YOUR OBJECTIVE
Write out the listing below exactly, and omit any images you find in it.

EXTRACTED INFORMATION
- - -

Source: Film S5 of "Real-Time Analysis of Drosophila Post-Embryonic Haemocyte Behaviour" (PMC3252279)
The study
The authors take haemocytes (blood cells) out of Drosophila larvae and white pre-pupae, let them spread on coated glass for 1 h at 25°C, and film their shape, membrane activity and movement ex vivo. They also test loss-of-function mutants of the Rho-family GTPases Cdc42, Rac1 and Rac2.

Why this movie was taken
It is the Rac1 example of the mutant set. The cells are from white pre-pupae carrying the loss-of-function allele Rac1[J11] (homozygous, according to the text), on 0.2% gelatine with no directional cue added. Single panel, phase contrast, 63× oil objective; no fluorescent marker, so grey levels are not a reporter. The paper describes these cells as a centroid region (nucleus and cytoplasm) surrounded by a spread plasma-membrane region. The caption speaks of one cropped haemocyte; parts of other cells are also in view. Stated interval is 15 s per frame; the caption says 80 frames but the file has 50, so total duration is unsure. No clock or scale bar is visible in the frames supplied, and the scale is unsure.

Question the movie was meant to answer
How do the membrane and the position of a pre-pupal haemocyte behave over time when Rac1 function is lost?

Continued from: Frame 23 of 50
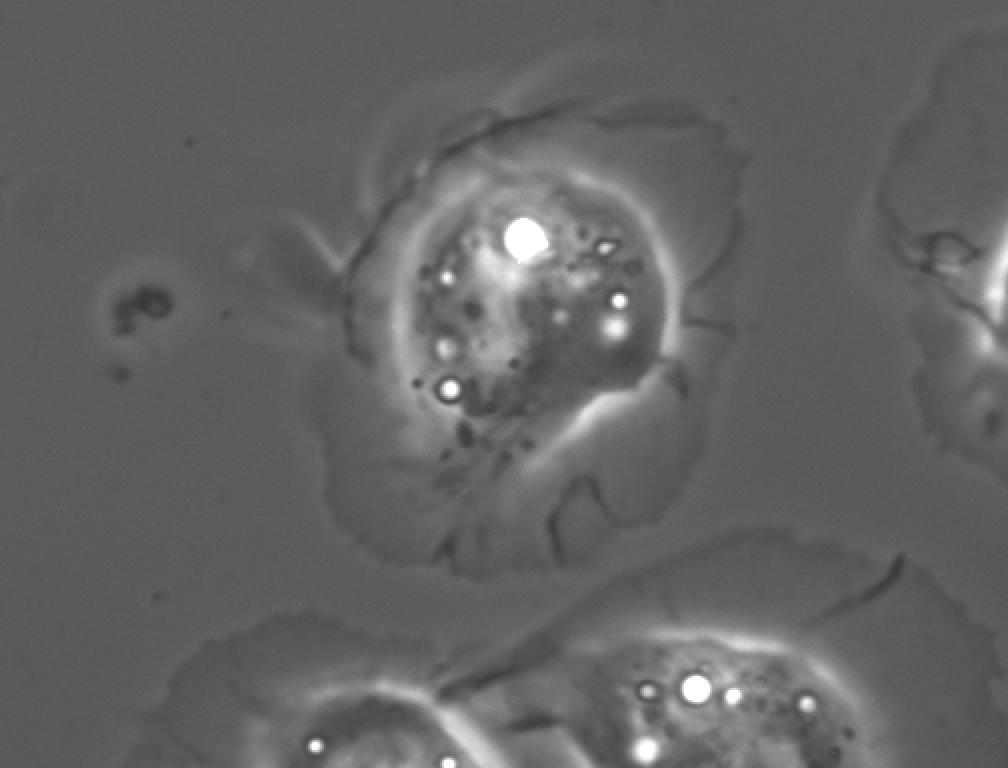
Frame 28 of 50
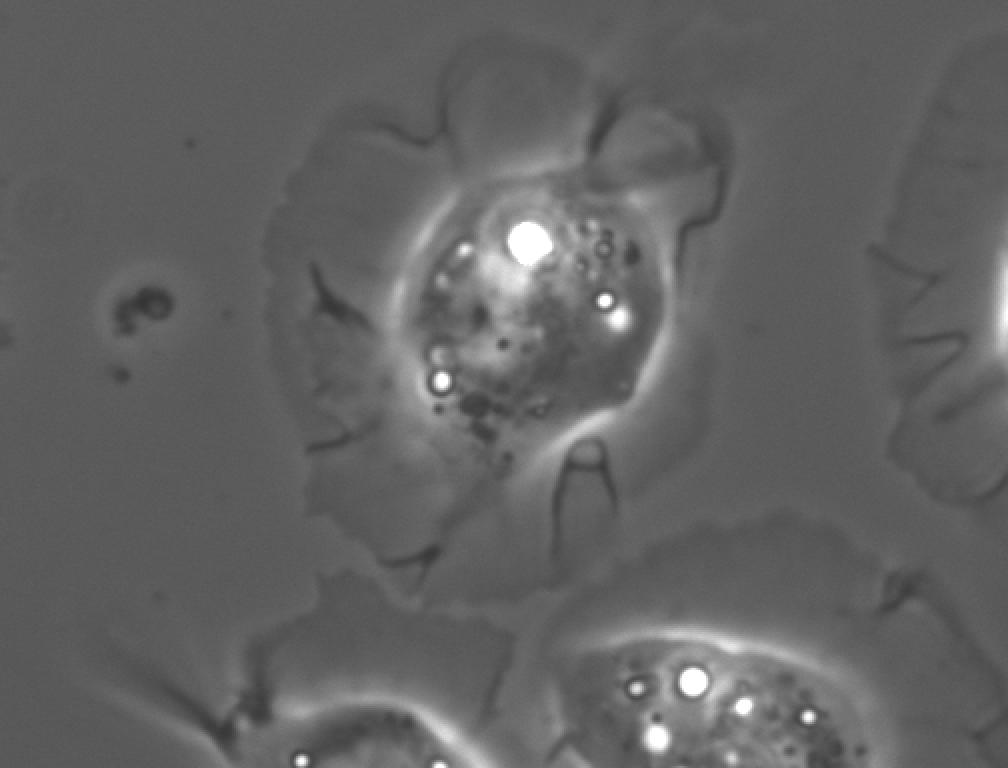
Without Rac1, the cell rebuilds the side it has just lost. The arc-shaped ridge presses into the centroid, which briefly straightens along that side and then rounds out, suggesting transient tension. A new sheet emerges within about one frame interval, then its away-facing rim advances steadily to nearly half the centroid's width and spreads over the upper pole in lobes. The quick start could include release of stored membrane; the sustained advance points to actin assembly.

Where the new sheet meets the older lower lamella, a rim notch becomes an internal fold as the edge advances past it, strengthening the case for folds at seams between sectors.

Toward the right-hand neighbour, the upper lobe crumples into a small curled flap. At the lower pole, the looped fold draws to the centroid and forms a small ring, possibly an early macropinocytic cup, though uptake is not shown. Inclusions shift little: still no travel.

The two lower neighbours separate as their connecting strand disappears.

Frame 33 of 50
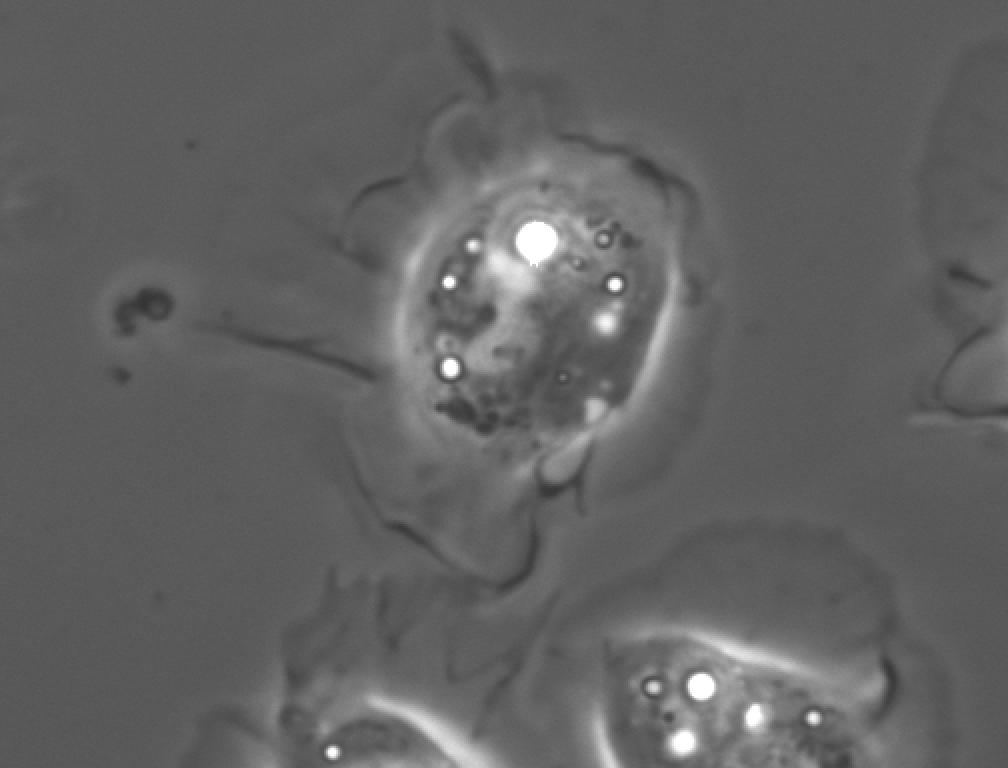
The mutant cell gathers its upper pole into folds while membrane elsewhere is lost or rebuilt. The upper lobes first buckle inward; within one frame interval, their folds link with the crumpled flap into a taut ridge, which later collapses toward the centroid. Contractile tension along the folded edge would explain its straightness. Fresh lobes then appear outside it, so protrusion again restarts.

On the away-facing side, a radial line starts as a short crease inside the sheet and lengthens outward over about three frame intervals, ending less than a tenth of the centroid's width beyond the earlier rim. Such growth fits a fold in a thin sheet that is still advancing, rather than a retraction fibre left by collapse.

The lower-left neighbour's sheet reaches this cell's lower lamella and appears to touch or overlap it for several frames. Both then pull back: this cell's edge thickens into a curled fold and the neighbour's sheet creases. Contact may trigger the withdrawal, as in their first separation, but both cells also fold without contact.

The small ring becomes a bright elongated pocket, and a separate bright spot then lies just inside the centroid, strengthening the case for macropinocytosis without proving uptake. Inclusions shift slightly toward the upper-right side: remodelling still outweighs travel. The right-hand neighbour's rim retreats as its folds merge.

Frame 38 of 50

- - -

EXERCISE RESPONSE
Source: Film S5 of "Real-Time Analysis of Drosophila Post-Embryonic Haemocyte Behaviour" (PMC3252279)
The study
The authors take haemocytes (blood cells) out of Drosophila larvae and white pre-pupae, let them spread on coated glass for 1 h at 25°C, and film their shape, membrane activity and movement ex vivo. They also test loss-of-function mutants of the Rho-family GTPases Cdc42, Rac1 and Rac2.

Why this movie was taken
It is the Rac1 example of the mutant set. The cells are from white pre-pupae carrying the loss-of-function allele Rac1[J11] (homozygous, according to the text), on 0.2% gelatine with no directional cue added. Single panel, phase contrast, 63× oil objective; no fluorescent marker, so grey levels are not a reporter. The paper describes these cells as a centroid region (nucleus and cytoplasm) surrounded by a spread plasma-membrane region. The caption speaks of one cropped haemocyte; parts of other cells are also in view. Stated interval is 15 s per frame; the caption says 80 frames but the file has 50, so total duration is unsure. No clock or scale bar is visible in the frames supplied, and the scale is unsure.

Question the movie was meant to answer
How do the membrane and the position of a pre-pupal haemocyte behave over time when Rac1 function is lost?

Continued from: Frame 23 of 50
Frame 28 of 50
Without Rac1, the cell rebuilds the side it has just lost. The arc-shaped ridge presses into the centroid, which briefly straightens along that side and then rounds out, suggesting transient tension. A new sheet emerges within about one frame interval, then its away-facing rim advances steadily to nearly half the centroid's width and spreads over the upper pole in lobes. The quick start could include release of stored membrane; the sustained advance points to actin assembly.

Where the new sheet meets the older lower lamella, a rim notch becomes an internal fold as the edge advances past it, strengthening the case for folds at seams between sectors.

Toward the right-hand neighbour, the upper lobe crumples into a small curled flap. At the lower pole, the looped fold draws to the centroid and forms a small ring, possibly an early macropinocytic cup, though uptake is not shown. Inclusions shift little: still no travel.

The two lower neighbours separate as their connecting strand disappears.

Frame 33 of 50
The mutant cell gathers its upper pole into folds while membrane elsewhere is lost or rebuilt. The upper lobes first buckle inward; within one frame interval, their folds link with the crumpled flap into a taut ridge, which later collapses toward the centroid. Contractile tension along the folded edge would explain its straightness. Fresh lobes then appear outside it, so protrusion again restarts.

On the away-facing side, a radial line starts as a short crease inside the sheet and lengthens outward over about three frame intervals, ending less than a tenth of the centroid's width beyond the earlier rim. Such growth fits a fold in a thin sheet that is still advancing, rather than a retraction fibre left by collapse.

The lower-left neighbour's sheet reaches this cell's lower lamella and appears to touch or overlap it for several frames. Both then pull back: this cell's edge thickens into a curled fold and the neighbour's sheet creases. Contact may trigger the withdrawal, as in their first separation, but both cells also fold without contact.

The small ring becomes a bright elongated pocket, and a separate bright spot then lies just inside the centroid, strengthening the case for macropinocytosis without proving uptake. Inclusions shift slightly toward the upper-right side: remodelling still outweighs travel. The right-hand neighbour's rim retreats as its folds merge.

Frame 38 of 50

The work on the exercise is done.